In a year already full of film and TV releases, there’s still much to come. For the fall and winter months, streamers and traditional broadcast networks are locked in an original content race — all looking to command eyeballs and bump up audience numbers in an already overstuffed industry. The Crown returns in November for its fifth season, while The Walking Dead will wrap its 12-year run with a final series starting Oct. 2. There will also be lots of new shows for media-hungry TV fans. Here, CBC News has compiled some of the buzziest — and some of the lesser known — shows coming out later this year. 

Now here’s some good news to start your Thursday: When Zenaida Saldanha and her family arrived on P.E.I. from Dubai in October 2019, her neighbours welcomed them at the Charlottetown airport, then took the family back to the home they had bought. Saldanha and her husband had met their new neighbours during the house-shopping process a few months earlier. “There was a great friendship developed in that short period of time,” she said. Saldanha is one of many Islanders who will be sharing stories on social media this week about acts of kindness from neighbours, using the hashtag #PEIgoodneighbours. It’s part of an initiative called P.E.I. Neighbour Week, organized by the P.E.I. Community Navigators — a group that provides assistance to newcomers settling in rural communities on the Island. Read more on this story here.

Opinion: The James Smith Cree Nation tragedy reveals the critical need for First Nations-led policing

The tragedy in the James Smith Cree Nation has opened our eyes to the utter lack of safety provided to First Nations people on-reserve, writes Andre Bear. Read the column here.

Front Burner: The sordid saga of Hunter Biden’s laptop

You’ve probably heard about Hunter Biden’s laptop.

The laptop and the trove of data on it belonging to U.S. President Joe Biden’s youngest son first surfaced publicly just weeks before the 2020 presidential election. At the time, it was largely discredited as foreign meddling and a disinformation campaign intended to sway the presidential race.

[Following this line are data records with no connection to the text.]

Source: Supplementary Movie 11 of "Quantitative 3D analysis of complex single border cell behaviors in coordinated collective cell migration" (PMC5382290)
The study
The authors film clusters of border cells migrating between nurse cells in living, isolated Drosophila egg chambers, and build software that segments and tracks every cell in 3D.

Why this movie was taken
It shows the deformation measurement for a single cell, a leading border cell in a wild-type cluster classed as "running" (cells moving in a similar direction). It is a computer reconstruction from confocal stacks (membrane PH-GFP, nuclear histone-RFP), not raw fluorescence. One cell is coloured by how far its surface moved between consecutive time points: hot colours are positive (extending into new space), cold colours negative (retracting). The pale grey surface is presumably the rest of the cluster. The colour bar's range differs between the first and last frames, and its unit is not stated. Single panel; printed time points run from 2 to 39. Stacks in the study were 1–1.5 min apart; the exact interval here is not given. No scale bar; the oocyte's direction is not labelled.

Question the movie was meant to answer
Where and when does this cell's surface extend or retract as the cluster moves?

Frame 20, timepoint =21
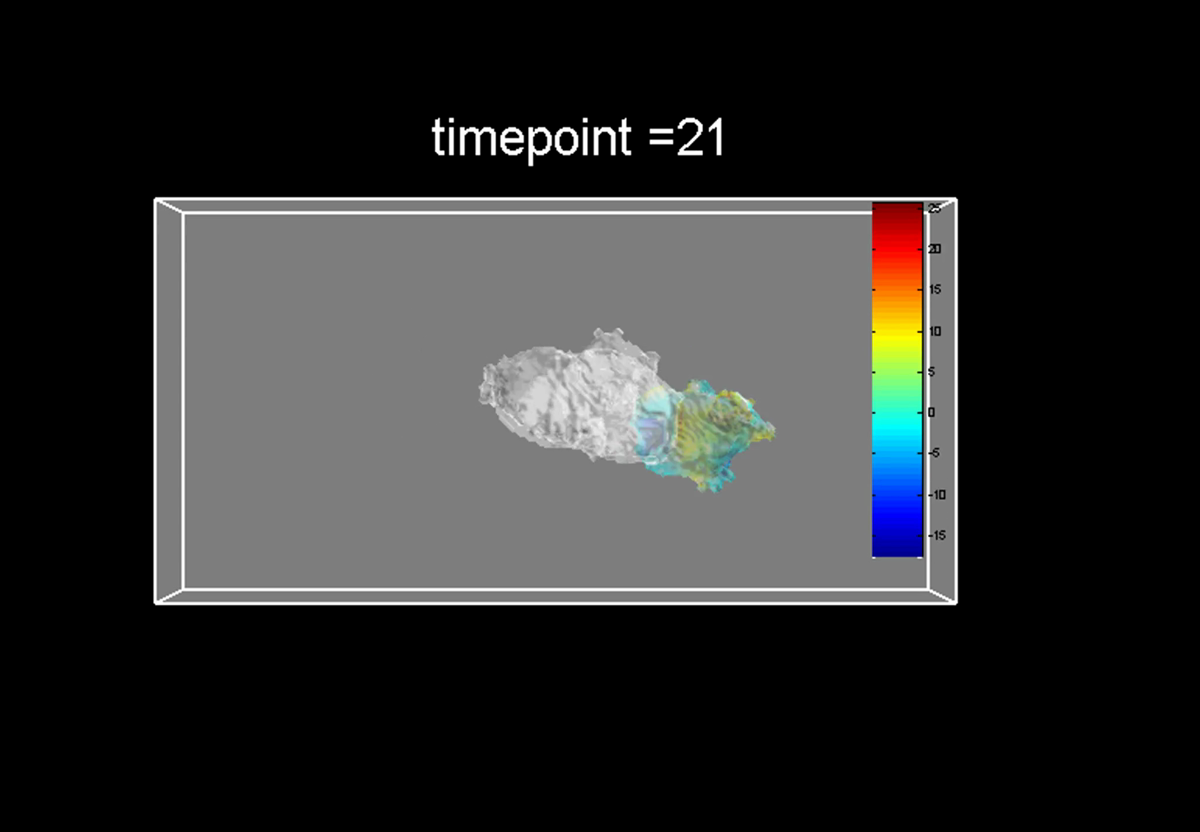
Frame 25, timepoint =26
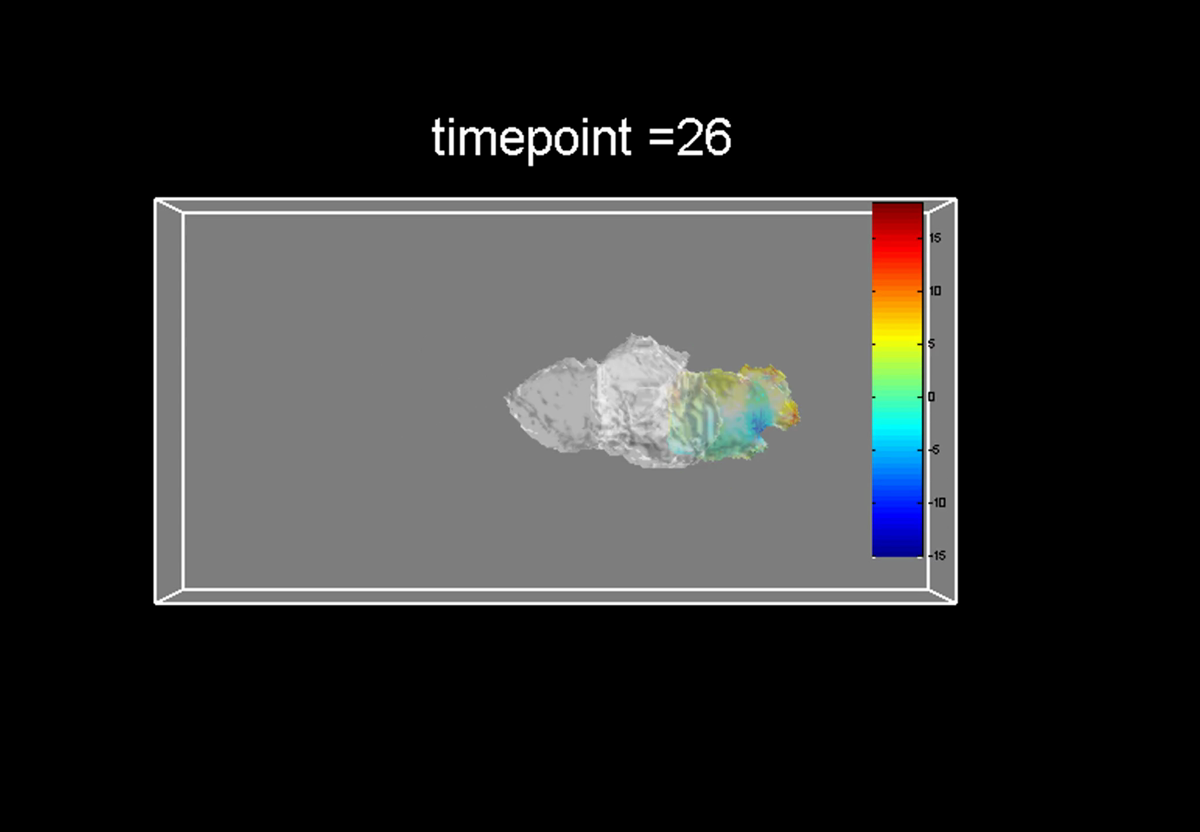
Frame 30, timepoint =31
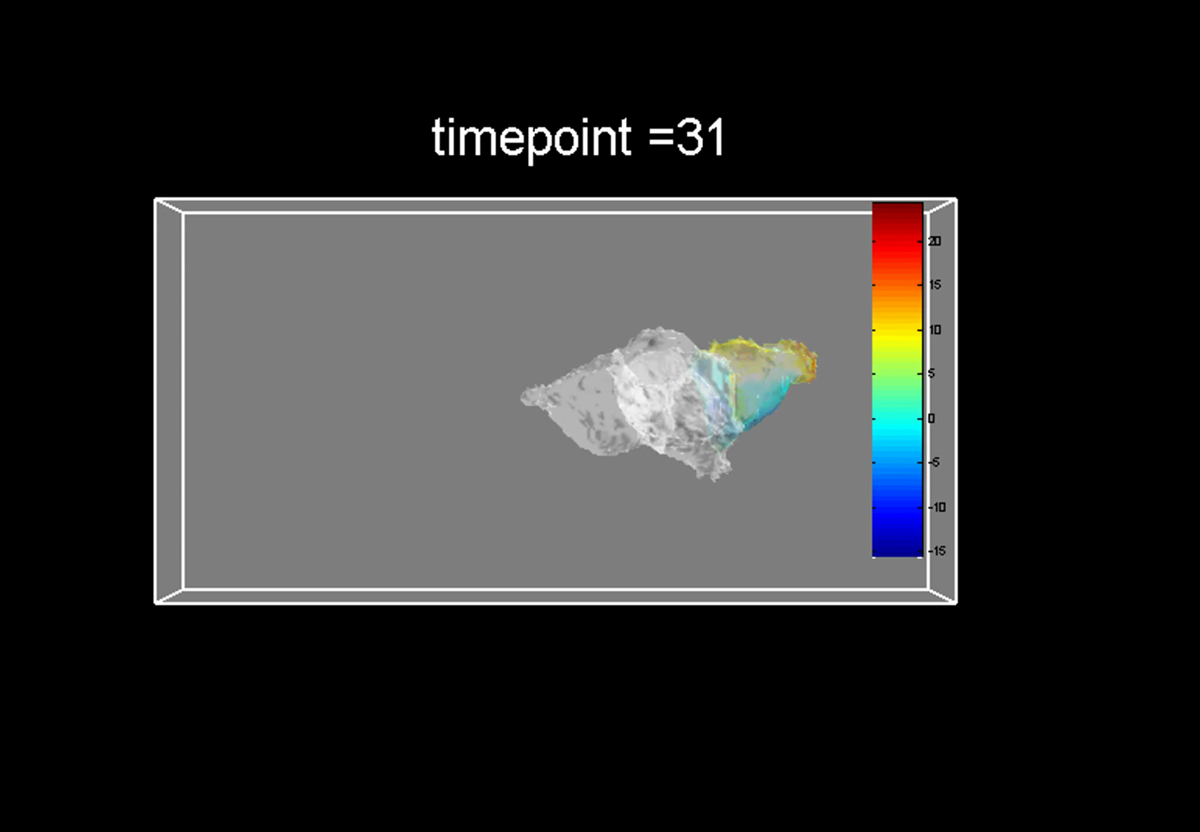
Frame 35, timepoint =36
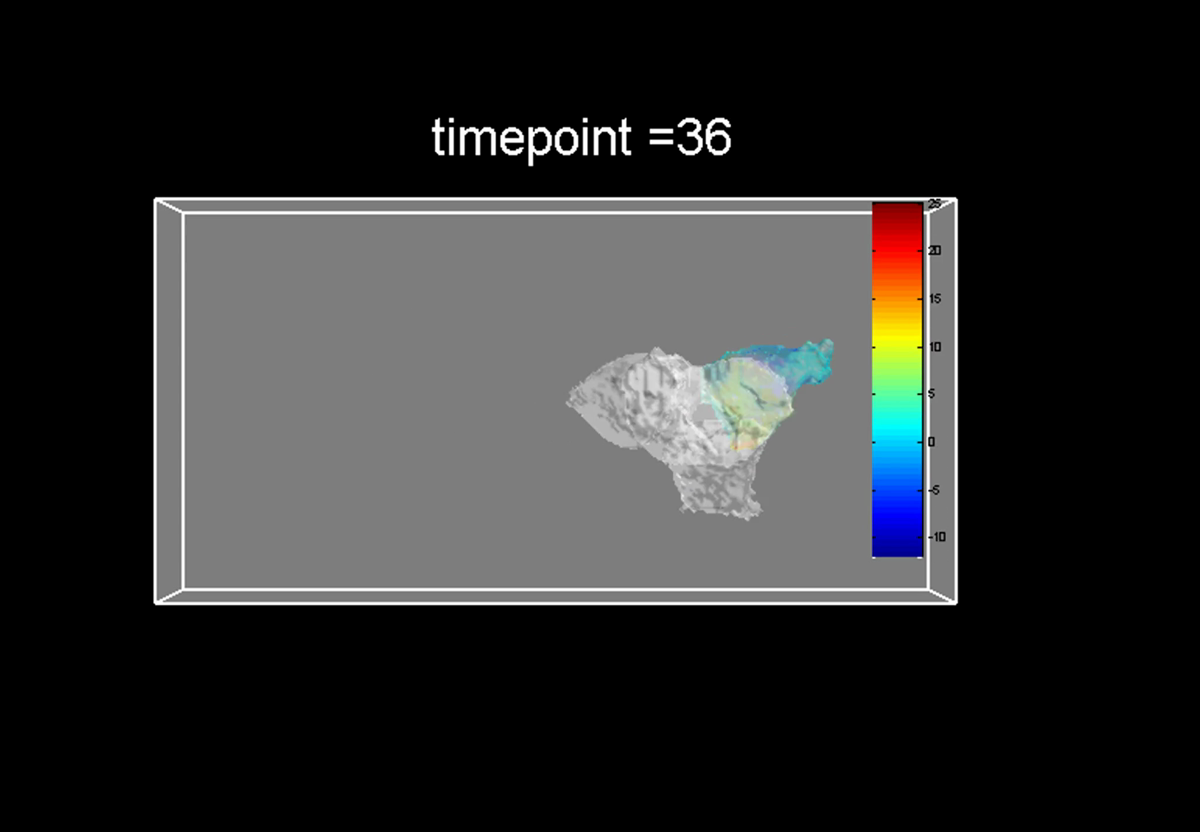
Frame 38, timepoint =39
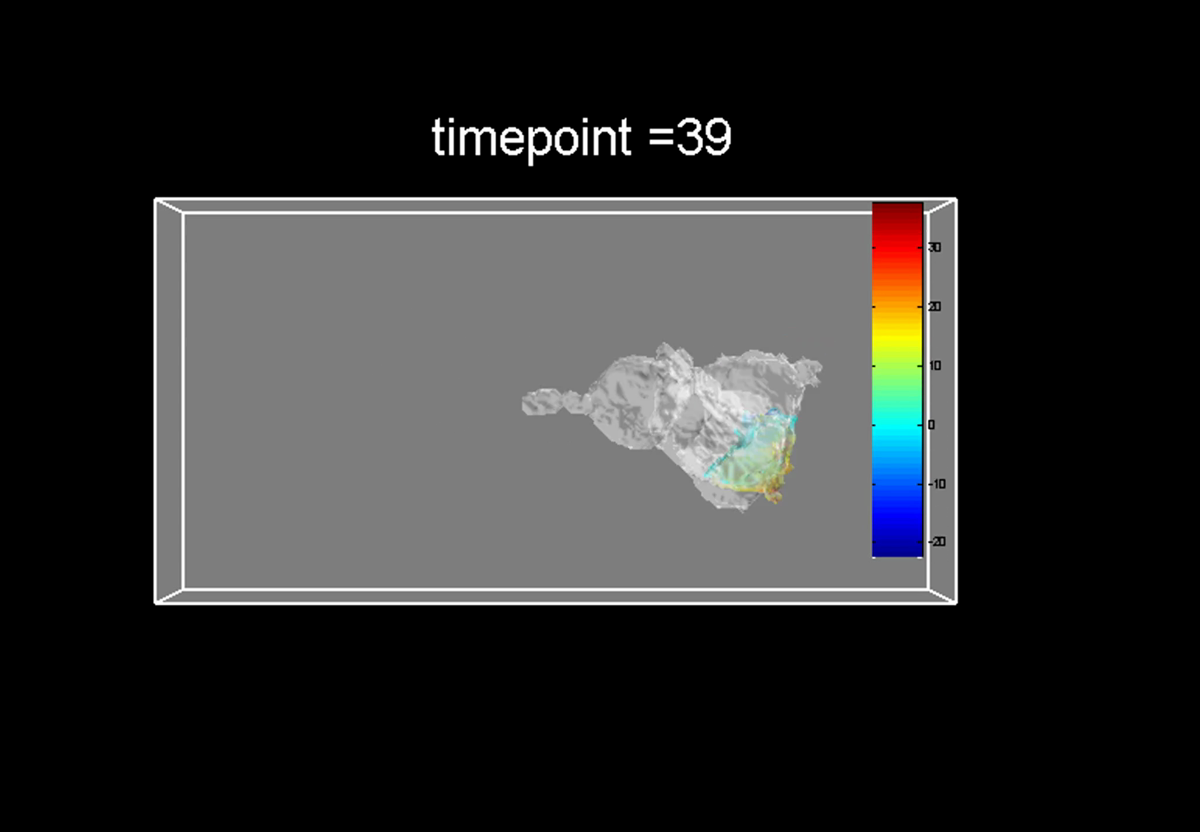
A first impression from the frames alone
The leader leaves the tip by extending its underside while a follower holds the front. Seen: at time point 36 the leader's rear and underside extend as its upper flank turns slightly negative. At 37 a lower lobe extends strongly, and at 39 only a wedge on the lower side carries the measurement while an unmeasured body occupies the front. The earlier notes, using the study's cell-coloured movie, place another nucleus in that front body. Established: border cells are known to exchange positions. Inference: the measurements suggest that the leader actively protrudes into a new position rather than simply retracting and being overtaken. The sign change on its flank begins before the new lobe is obvious, so it could be an early mark of a leader change. The thin tip changing owner in one step keeps a tracking swap possible.

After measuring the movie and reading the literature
Leading cell slides behind a follower, losing front
In one cluster of migrating fly egg-chamber cells, the leading cell extends its underside and ends up behind and below a neighbour, which becomes the front cell; a similar push-and-pull pattern earlier in the same movie did not cost it the lead.

Border cells move as a small cluster, and the cell at the front is not always the same one. This movie follows one leader until it stops leading. All that follows is one event in one cell; no independent repeat was measured and the raw fluorescence is not available.

The reported sequence is there. With each frame read against its own colour bar, the upper flank at tp36 retracts (median -5.2) while the underside extends (+6.3). The underside stays positive at tp37 (+10.3) and tp38 (+7.5), and at tp39 only a lower wedge is coloured. A different regional split gives a weaker tp37 value, +1.5 for the lower third. Supplementary Movie 3 shows the same cluster. There the leader's nucleus starts in front, is hidden behind the orange follower at tp37 and reappears below it at tp38-40, while the orange and green nuclei keep separate paths. I infer a real exchange of places, at about 70%.

The handover of the tip is less secure. Between tp38 and tp39, 57% of the leader's coloured area passes to other cells in one step, yet the front outline hardly changes (IoU 0.87). Segmentation may have given the same piece of membrane to a new owner, so when the tip changed hands is uncertain.

Two measurements go against the proposed early mark. The same pattern, upper side retracting and lower side extending, occurs at tp13 and tp16 (tp16: -4.7 and +2.9), and the cell then stays in front until tp38. Of two episodes decoded, only one preceded leader loss. Also, the leader's nucleus was already being covered by the orange cell from tp32, before the underside lobe formed. So the underside extension was not clearly the first step.

Whether the leader pulled itself round or was displaced by the orange cell, which has a forward spur at tp37, is untested. The polar-cell axis also reorients, so turning of the cluster may contribute.

The source paper already states that leading cells can end at the side or rear and that border cells 'reach around' neighbours during exchange; Movie 10 labels this directly. It does not point out this event: its figures from this cluster stop earlier, and Movie 11 is cited only for an active front edge. What is left as new is one undescribed instance of a known behaviour, in the cluster used as the running example. Tracing both membranes in raw stacks at tp32-39 would settle who owned the tip.

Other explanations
1. Tip mis-assigned by segmentation (about 50% for the one-step timing; compatible with a real exchange). For: 57% of coloured area changes owner with front outline IoU 0.87; volume is constrained. Against: does not explain the nucleus below at tp38-40.
2. Nuclear identity swap (about 10-15%). For: the nucleus is hidden at tp37; linking uses overlap and distance. Against: smooth orange and green tracks, no unexplained nucleus left in front. A mix-up with a polar-cell nucleus was not excluded.
3. Cluster turning (about 30% as a main contributor). For: polar axis reorients at tp36-40, green cell moves under the cluster. Against: the trailing blue cell keeps its place.
4. Passive displacement by the advancing orange cell (about 45%). For: the leader's nucleus is progressively covered from tp32; orange has a forward spur at tp37. Against: the strong underside lobe. Undecided.
5. Clipping or colour-scale artefact (below 5%): each frame's own bar used; clip at most about 7 px.

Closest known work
Nearest: PMC5382290 (source, opened). Same: leaders leave the front; internal 'reaching around' extensions accompany neighbour exchange, illustrated by Movie 10. Left as new: only that one such event also occurs at the end of the cluster used as the running example.
PMC9556596 (opened by keyword only): light control of Rac1 in leader border cells switches protrusions and cables; the passages read do not describe a leader passing behind a follower.
Abstracts only: PMC6718686 (protrusion restriction to leaders), PMC8129793 (tumbling clusters after loss of nonstop), PMC13128136 (model with tangential force along border-cell interfaces).
Earlier live-imaging papers on border-cell position changes are recalled from memory, were not found in this search, and are leads only.

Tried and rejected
- Early-mark reading: the pattern occurs at tp13 and tp16 without leader loss, and covering of the nucleus begins before the underside lobe.
- Imaging-volume edge cutting off the leader: Movie 3 shows the tip at most about 7 px past the cut, without the flat edge.
- Movie 7 ('without neighbor exchange') as this cluster: nuclei arranged differently, so no contradiction with the paper's metric is claimed.
- First whole-cluster masks included the box frame and were replaced.
- tp34 decoding unreliable: scattered values, zero read in the wrong part of the bar.

Since then, several media outlets have verified that at least some of the data on the laptop is real. Meanwhile, the laptop has taken on a life of its own. Depending who you ask, it’s either a distraction, or the key to unlocking untold stories of political corruption and shady dealings overseas. 

New York Magazine journalists Olivia Nuzzi and Andrew Rice spent six-months looking into the laptop: what’s on it, the cast of characters responsible for its public release, and the legal investigations that have followed.

Front Burner28:00The sordid saga of Hunter Biden’s laptop

Today in history: September 22

1862: During the U.S. Civil War, President Abraham Lincoln issues the preliminary Emancipation Proclamation, stating that if rebel states did not end the fighting and rejoin the Union by Jan. 1, 1863, all slaves in the rebellious states would be free. 

1930: Amid the economic hardship of the Great Depression, the government of R.B. Bennett brings in the Unemployment Relief Act, providing $20 million for public works.

1956: Montreal’s Sam Etcheverry and Hal Patterson set a CFL record by combining on a 109-yard pass completion against the visiting Hamilton Tiger-Cats. The mark has since been tied twice.

1988: The federal government announces a formal apology and a $300-million compensation package for the 22,000 Japanese-Canadians interned during the Second World War.